8 Yıl Önce Güncellendi

2016-08-23 20:44:49

Başbakan Yardımcısı Kurtulmuş: (2)
Başbakan Yardımcısı Numan Kurtulmuş, Yüksek Askeri Şura (YAŞ) toplantısına ilişkin, "Türkiye'nin demokratikleşmesi, reformlar istikametinde ilerlemesi ve daha güçlü ama tek amacı, tek görevi vatan savunması olan bir Türk Silahlı Kuvvetlerine geçiş bakımından da önemli bir toplantıydı." dedi.

Kurtulmuş, NTV'de katıldığı canlı yayında gündeme ilişkin soruları yanıtladı.

"Türkiye'nin bugün başına gelen birçok şeyin Suriye'deki durum ve Suriye politikasının bir sonucu olduğu" ifadeleri hatırlatılarak, bu sözlerle neyi kast ettiğine ilişkin soru üzerine Kurtulmuş, bu ülkede uluslararası toplumun bir perspektif geliştiremediğini ve Arap Baharı'nın gelişimi içerisinde Suriye'de de kısa süre içinde rejim değişikliğinin ortaya çıkacağına yönelik bir inanışın ortaya çıktığını söyledi.

Suriye'de kısa sürede iç savaşın sonrasında da vekalet savaşlarının ortaya çıktığına işaret eden Kurtulmuş, "Kastettiğim şey şudur, eğer Suriye'deki bu iç savaşla başlayan süreç olmasaydı çok açık söylüyorum IŞİD olmayacaktı." diye konuştu.

Bölgedeki gelişmelerin ardından Suriye ve Irak topraklarında kontrol edilemeyecek bir alan ortaya çıktığına dikkati çeken Kurtulmuş, muhaliflerin silahlandırılması, eğit-donat sistemiyle ilgili farklı görüş ayrılıklarının bulunduğunu anlattı.

Farklı bölge ülkelerinin Suriye siyaseti konusunda farklı noktalara kanalize olduğunu dile getiren Kurtulmuş, "Avrupa Birliği başka bir yerde durdu, Avrupa'nın içindeki ülkelerde kendi aralarında farklı görüşler oldu. Amerika Birleşik Devletleri ve Rusya çok farklı noktalarda durdular.
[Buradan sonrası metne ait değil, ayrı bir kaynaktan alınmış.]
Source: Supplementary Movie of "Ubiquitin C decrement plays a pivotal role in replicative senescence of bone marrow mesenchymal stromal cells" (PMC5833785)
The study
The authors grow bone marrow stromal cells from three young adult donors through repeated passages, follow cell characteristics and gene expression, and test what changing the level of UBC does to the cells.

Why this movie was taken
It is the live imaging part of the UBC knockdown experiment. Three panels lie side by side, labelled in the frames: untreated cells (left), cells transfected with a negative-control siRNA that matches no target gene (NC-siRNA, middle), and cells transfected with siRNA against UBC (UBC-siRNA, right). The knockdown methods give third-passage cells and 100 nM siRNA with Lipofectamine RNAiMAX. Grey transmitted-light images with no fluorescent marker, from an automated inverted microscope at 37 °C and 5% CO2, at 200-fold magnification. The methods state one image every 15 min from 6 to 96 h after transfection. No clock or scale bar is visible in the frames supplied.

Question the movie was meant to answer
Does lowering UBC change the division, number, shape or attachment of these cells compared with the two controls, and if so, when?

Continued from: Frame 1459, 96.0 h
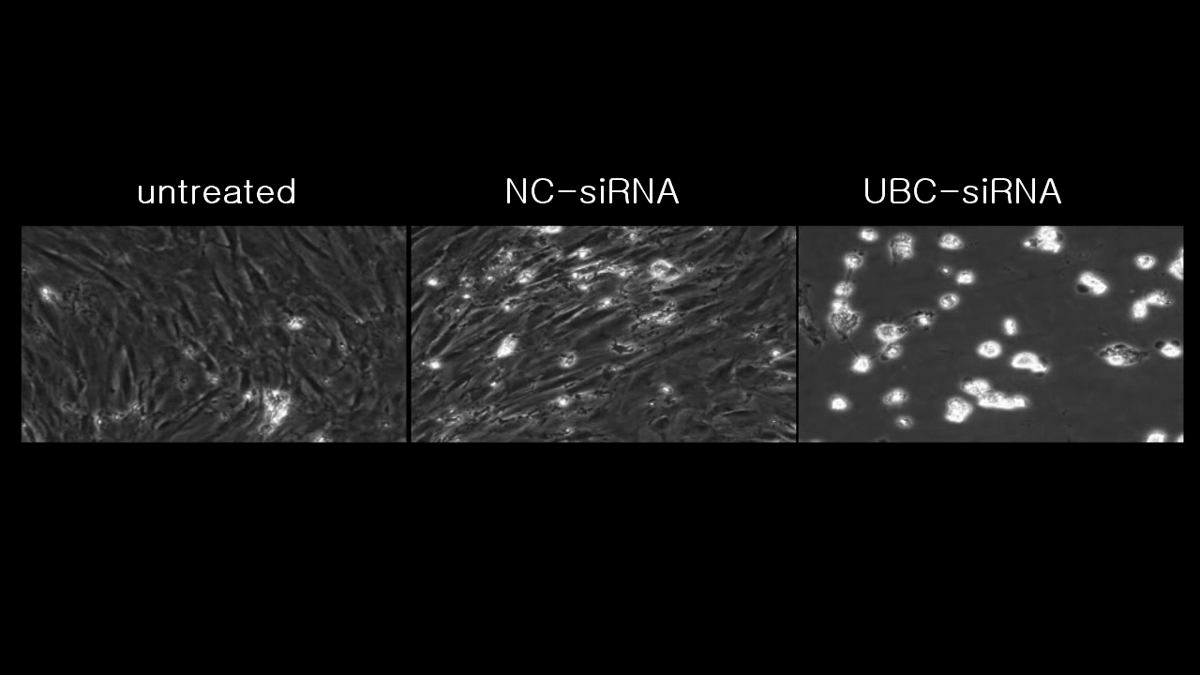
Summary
Bone marrow stromal cells stay spread by balancing focal adhesion against actomyosin tension, and they release that hold briefly to divide. Ubiquitin supports this by marking cyclins, signalling proteins and damaged proteins. At 6 h all three cultures are sparse and spindle-shaped, and until about 20 h all become similarly crowded. Division is visible as a rounded cell that parts into two and flattens within about an hour; UBC-siRNA cells still do this up to about 26.5 h. Untreated and NC-siRNA cells form aligned, nearly continuous sheets by about 53 h, which persist to 96 h despite some bright, probably dying cells. UBC-siRNA cells are clearly sparser from about 24 h and leave wide bare areas by 43 h. From about 48 h they narrow, turn granular and round up for hours, though some still crawl and respread until about 69 h. From 75 h rounding outpaces recovery, and at 91 to 96 h the last spread cells contract. The slow course fits gradual depletion of recycled ubiquitin; UBC siRNA lowered free ubiquitin at 48 h in gastric cancer cells (PMC7432825), but neither UBC nor ubiquitin was measured here.

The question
Partly. In these fields, UBC knockdown clearly changes shape and attachment: the 43.0 h frame shows sparser, more granular cells, 65.3 h many rounded cells among spindles, 79.3 h few spread cells, and 96.0 h almost none, while both controls stay as sheets. Cell coverage, and probably number, falls behind from about 24 h. Division probably falls too: after about 26.5 h I recognise no UBC-siRNA cell splitting in two, whereas untreated cells do so often until about 39 h and occasionally to 90 h. NC-siRNA tempers this, since its splits are frequent only until 31.4 h and rare later. Fewer divisions would agree with mouse fibroblasts lacking Ubc, which proliferate slowly until ubiquitin is restored (PMC3290595). NC-siRNA makes a general transfection effect unlikely, but not an off-target effect of the UBC siRNA. Death is likely but unmarked, and one field per condition gives no statistics.

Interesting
1. One granular UBC-siRNA cell repeatedly swelled and lost clear spaces between about 41 and 61 h, rounded up at 68 to 70 h and never divided or respread; a second, flat cell opened a similar space near 78 h. Ubiquitin-dependent membrane traffic may falter before death, although macropinocytosis, blebbing or general stress could look the same. Low to moderate confidence. Test with dextran uptake, endosome, lysosome and endoplasmic reticulum markers, and an siRNA-resistant UBC rescue.

2. Rounding was at first reversible: one crawling cell drew into a compact body and respread twice, near 59 to 62 h and 63 to 67 h, without a second daughter. Rounding after adhesion loss can resemble mitotic rounding (PMC10165398), so rounded cells should not be counted as divisions unless they split. Moderate confidence. Test by imaging paxillin with a caspase or membrane-integrity reporter, with and without a myosin inhibitor, plus a histone marker to exclude mitosis.

3. Several cells contracted within about an hour of 91 h, including one far from the others, and two connected cells let go in sequence near 95 h. Tension or signals may spread between weakened neighbours, but the distant cell favours a shared disturbance or chance. Low confidence. Test with many fields, spatial statistics and laser detachment of single cells.

Bütün bunların sonucu olarak da Suriye'de beş yıl içerisinde giderek artan bir şiddet, giderek terör örgütlerinin artık bir cenneti haline geldi diyebileceğimiz bir Suriye ortaya çıktı. Çok açık söylüyorum Irak'ın işgaliyle birlikte başlayan süreç olmasaydı IŞİD meselesi olmazdı ve bunun sonucu olarak da mesela bugün PYD ile karşı karşıya kaldığımız bir Kuzey Suriye sorunu var. Suriye'nin kuzeyinde bir ayrı devlet oluşumuna zemin hazırlayacak olan bu süreçler ortaya çıkmazdı diye düşünüyorum. Bu eleştiriler çerçevesinde ortaya konulmuş bir görüştür." değerlendirmesinde bulundu.

Kurtulmuş, "Sonuçta bu bizim tek başımıza önleyebileceğimiz bir iş değildi, bunun da altını çizmek isterim. Aslında hiçbir ülkenin de tek başına burada bir çözüm üretebilme kabiliyeti, imkanı yoktu, ne yazık ki böyle bir perspektifi de yoktu." ifadelerini kullandı.
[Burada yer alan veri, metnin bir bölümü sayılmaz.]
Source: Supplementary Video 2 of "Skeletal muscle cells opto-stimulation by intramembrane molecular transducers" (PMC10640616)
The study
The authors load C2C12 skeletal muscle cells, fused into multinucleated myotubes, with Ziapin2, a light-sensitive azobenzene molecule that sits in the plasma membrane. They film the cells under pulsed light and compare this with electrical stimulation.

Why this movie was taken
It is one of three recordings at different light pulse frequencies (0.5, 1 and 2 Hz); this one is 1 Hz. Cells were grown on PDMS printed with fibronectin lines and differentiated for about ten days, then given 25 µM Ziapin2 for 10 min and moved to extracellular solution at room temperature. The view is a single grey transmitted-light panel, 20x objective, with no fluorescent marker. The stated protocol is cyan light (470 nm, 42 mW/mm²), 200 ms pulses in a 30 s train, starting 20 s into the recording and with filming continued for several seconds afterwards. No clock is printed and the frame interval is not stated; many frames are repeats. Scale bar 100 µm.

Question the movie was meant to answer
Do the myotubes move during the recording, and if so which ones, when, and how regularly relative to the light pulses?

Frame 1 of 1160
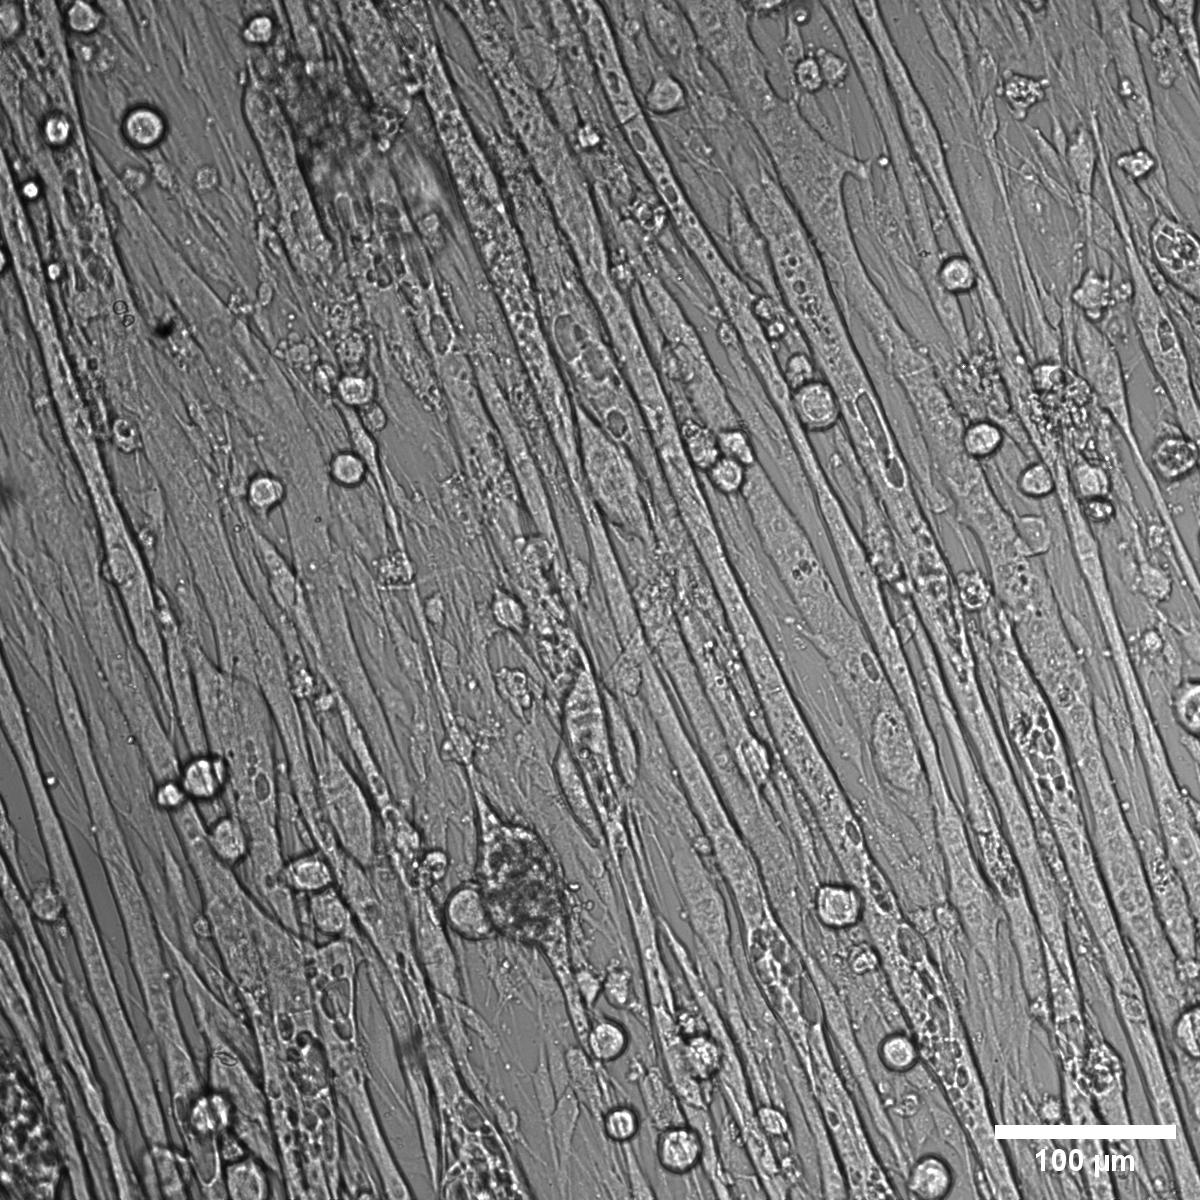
These C2C12 cells have built a sheet of skeletal muscle: myoblasts fused into long, multinucleated myotubes, most of them running parallel, as expected from guidance by the printed fibronectin lines. Thin, flat cells between them are probably unfused myoblasts. The refractile spheres are probably rounded, loosely attached or dying cells, and several myotubes are packed with vacuole-like compartments, so this mature culture is uneven in health.

In skeletal muscle, depolarization opens sodium channels and fires an action potential. The voltage sensor Cav1.1 then opens RyR1 in the sarcoplasmic reticulum, and the released calcium lets myosin pull on actin until SERCA pumps the calcium back. Ziapin2 acts upstream of this chain. In other cells, its trans form thins the membrane and raises capacitance; light-driven isomerization reverses this, giving a brief hyperpolarization and then a depolarization. The 1 Hz pulses test whether that swing can trigger contraction, which needs excitable membrane, working calcium release and assembled sarcomeres.

By the stated protocol the cells are still in the dark-adapted baseline, with Ziapin2 presumably mostly trans. The myotubes look extended and anchored, but one frame cannot show whether they are quiescent or twitching spontaneously, and sarcomere striations are not clearly resolved. Baseline movement must be checked before crediting any twitch to light.

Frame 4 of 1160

Bölgedeki durumu Afganistan'ın işgalinden sonraki duruma benzettiğini dile getiren Kurtulmuş, eğer Afganistan işgal edilmemiş olsaydı El-Kaide'nin de ortaya çıkmayacağını söyledi.
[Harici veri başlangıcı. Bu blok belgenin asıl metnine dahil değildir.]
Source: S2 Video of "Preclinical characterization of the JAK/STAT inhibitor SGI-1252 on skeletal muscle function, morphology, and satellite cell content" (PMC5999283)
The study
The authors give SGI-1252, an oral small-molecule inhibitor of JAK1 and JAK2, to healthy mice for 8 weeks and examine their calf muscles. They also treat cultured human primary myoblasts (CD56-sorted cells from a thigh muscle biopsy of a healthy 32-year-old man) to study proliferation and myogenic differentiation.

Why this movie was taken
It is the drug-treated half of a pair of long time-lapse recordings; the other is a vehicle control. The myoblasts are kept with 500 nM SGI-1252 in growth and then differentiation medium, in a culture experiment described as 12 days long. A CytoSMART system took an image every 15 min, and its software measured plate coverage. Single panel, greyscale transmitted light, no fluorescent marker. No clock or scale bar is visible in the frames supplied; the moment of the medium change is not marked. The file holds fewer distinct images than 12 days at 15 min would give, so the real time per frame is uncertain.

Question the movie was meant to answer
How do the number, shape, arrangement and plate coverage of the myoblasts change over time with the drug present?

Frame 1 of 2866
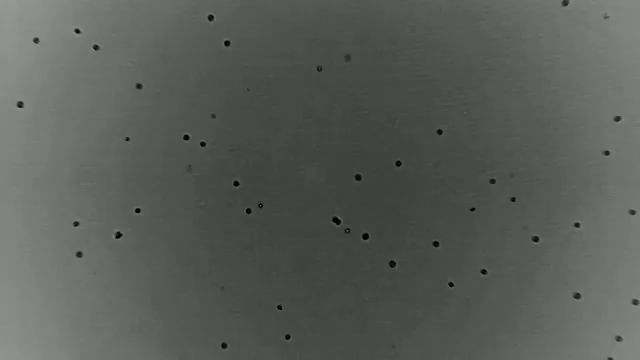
These are human myoblasts, the dividing progeny of muscle satellite cells, selected for the adhesion molecule CD56 (NCAM). In growth medium such cells normally grip the plate through integrins, spread into spindles, crawl and divide. When mitogens are withdrawn they leave the cell cycle, switch on myogenin, align and fuse into multinucleated myotubes. Cytokines and growth factors such as IL-6 and LIF act on both stages through JAK kinases and STATs. In other myoblast studies, JAK1 with STAT1/STAT3 favours proliferation and holds back premature differentiation, whereas JAK2 with STAT2/STAT3 supports differentiation. SGI-1252 blocks both kinases, so its net effect is hard to predict; population growth, elongation, alignment and fusion will be the readouts, to be judged against the vehicle movie.

At this moment the cells look freshly seeded and not yet spread. Roughly 40 compact, round bodies lie scattered over bare plate, with no processes or flattened edges, as expected of cells whose cytoskeleton is still rounded after detachment. Most are single; a few touching pairs could be cells that settled together or recent divisions, which one frame cannot separate. The fainter, blurred bodies are probably still settling, and the smallest may be debris or dead cells. Rounding alone does not show drug toxicity; whether they attach will tell.

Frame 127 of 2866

Kurtulmuş, "Aynı şekilde Irak işgali, Suriye'nin bu parçalanması, bu iç savaş olmasa bugün dünya bir IŞİD, DAEŞ teröründen bahsediyor olmayacaktı, Suriye şehir şehir, kasaba kasaba, köy köy bölünmüş olmayacaktı, maalesef oradan mesela sadece Türkiye ile ilgili değil Avrupa kıtasıyla da ilgili çok yoğun bir göçmen dalgası ve göçmen sorunu ortaya çıkmayacaktı. Türkiye'nin şehirlerini tehdit eden, işte Gaziantep'te gördük terör saldırıları belki bu şekliyle olmayacaktı, Suruç saldırıları olmayacaktı." diye konuştu.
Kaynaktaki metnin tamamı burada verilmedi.